Problem to solve: Write out again the entries from the first line to the line that includes "Why this movie was taken", keeping both of those lines.

Dataset excerpts:

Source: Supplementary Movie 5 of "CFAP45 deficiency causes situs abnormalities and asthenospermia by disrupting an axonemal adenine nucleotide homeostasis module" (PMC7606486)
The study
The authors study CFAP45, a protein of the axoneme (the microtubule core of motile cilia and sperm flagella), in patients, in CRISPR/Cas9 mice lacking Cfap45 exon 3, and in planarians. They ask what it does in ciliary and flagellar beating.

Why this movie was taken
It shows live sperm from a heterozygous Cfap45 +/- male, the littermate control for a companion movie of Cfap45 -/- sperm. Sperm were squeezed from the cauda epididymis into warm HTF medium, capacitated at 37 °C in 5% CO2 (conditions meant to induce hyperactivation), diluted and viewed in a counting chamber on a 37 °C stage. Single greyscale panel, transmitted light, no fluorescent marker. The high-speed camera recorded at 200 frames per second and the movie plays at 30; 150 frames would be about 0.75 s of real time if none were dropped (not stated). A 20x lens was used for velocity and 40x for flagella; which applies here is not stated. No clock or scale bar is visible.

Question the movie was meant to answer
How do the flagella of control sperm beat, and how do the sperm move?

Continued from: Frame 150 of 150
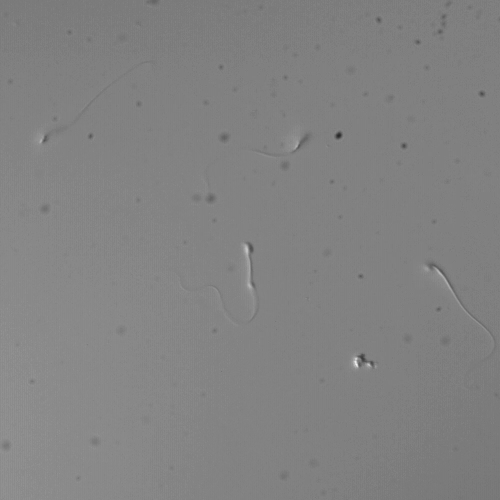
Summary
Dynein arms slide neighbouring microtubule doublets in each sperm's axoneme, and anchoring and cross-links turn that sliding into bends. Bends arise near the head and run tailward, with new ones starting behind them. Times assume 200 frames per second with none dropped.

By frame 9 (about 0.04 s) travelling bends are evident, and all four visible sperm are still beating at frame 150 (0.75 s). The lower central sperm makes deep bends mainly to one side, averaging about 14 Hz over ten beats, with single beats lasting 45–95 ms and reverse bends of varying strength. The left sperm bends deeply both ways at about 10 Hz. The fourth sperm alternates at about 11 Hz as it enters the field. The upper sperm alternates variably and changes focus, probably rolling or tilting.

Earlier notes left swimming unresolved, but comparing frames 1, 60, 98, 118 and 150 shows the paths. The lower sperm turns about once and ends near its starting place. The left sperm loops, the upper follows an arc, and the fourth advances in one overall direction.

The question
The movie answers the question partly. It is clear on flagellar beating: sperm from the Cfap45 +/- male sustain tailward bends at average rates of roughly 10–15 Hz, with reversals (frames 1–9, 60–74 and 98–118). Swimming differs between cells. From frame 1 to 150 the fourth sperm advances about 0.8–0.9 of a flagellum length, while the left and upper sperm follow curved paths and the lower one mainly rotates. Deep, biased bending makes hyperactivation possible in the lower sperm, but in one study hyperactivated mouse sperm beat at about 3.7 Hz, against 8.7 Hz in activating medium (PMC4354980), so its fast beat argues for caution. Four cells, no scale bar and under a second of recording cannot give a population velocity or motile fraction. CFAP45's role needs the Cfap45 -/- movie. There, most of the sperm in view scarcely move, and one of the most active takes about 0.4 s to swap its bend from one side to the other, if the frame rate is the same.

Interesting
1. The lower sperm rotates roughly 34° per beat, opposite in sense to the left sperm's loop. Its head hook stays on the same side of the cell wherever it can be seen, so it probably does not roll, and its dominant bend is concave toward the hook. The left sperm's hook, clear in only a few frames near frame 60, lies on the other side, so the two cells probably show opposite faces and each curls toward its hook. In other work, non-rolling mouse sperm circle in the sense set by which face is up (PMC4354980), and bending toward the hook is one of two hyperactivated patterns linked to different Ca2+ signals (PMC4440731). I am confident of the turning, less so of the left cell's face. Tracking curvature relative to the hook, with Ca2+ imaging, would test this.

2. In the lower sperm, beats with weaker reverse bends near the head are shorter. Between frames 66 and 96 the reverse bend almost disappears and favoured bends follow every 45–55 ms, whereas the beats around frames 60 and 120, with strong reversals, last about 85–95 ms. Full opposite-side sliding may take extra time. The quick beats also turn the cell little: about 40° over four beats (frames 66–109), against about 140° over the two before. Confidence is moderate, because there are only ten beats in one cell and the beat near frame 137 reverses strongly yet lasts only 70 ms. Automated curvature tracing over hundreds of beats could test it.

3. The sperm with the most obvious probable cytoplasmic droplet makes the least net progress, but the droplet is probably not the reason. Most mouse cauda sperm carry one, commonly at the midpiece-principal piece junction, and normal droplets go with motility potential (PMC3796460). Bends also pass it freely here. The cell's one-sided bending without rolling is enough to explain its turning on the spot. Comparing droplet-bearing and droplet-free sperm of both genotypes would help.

Exercise result:
Source: Supplementary Movie 5 of "CFAP45 deficiency causes situs abnormalities and asthenospermia by disrupting an axonemal adenine nucleotide homeostasis module" (PMC7606486)
The study
The authors study CFAP45, a protein of the axoneme (the microtubule core of motile cilia and sperm flagella), in patients, in CRISPR/Cas9 mice lacking Cfap45 exon 3, and in planarians. They ask what it does in ciliary and flagellar beating.

Why this movie was taken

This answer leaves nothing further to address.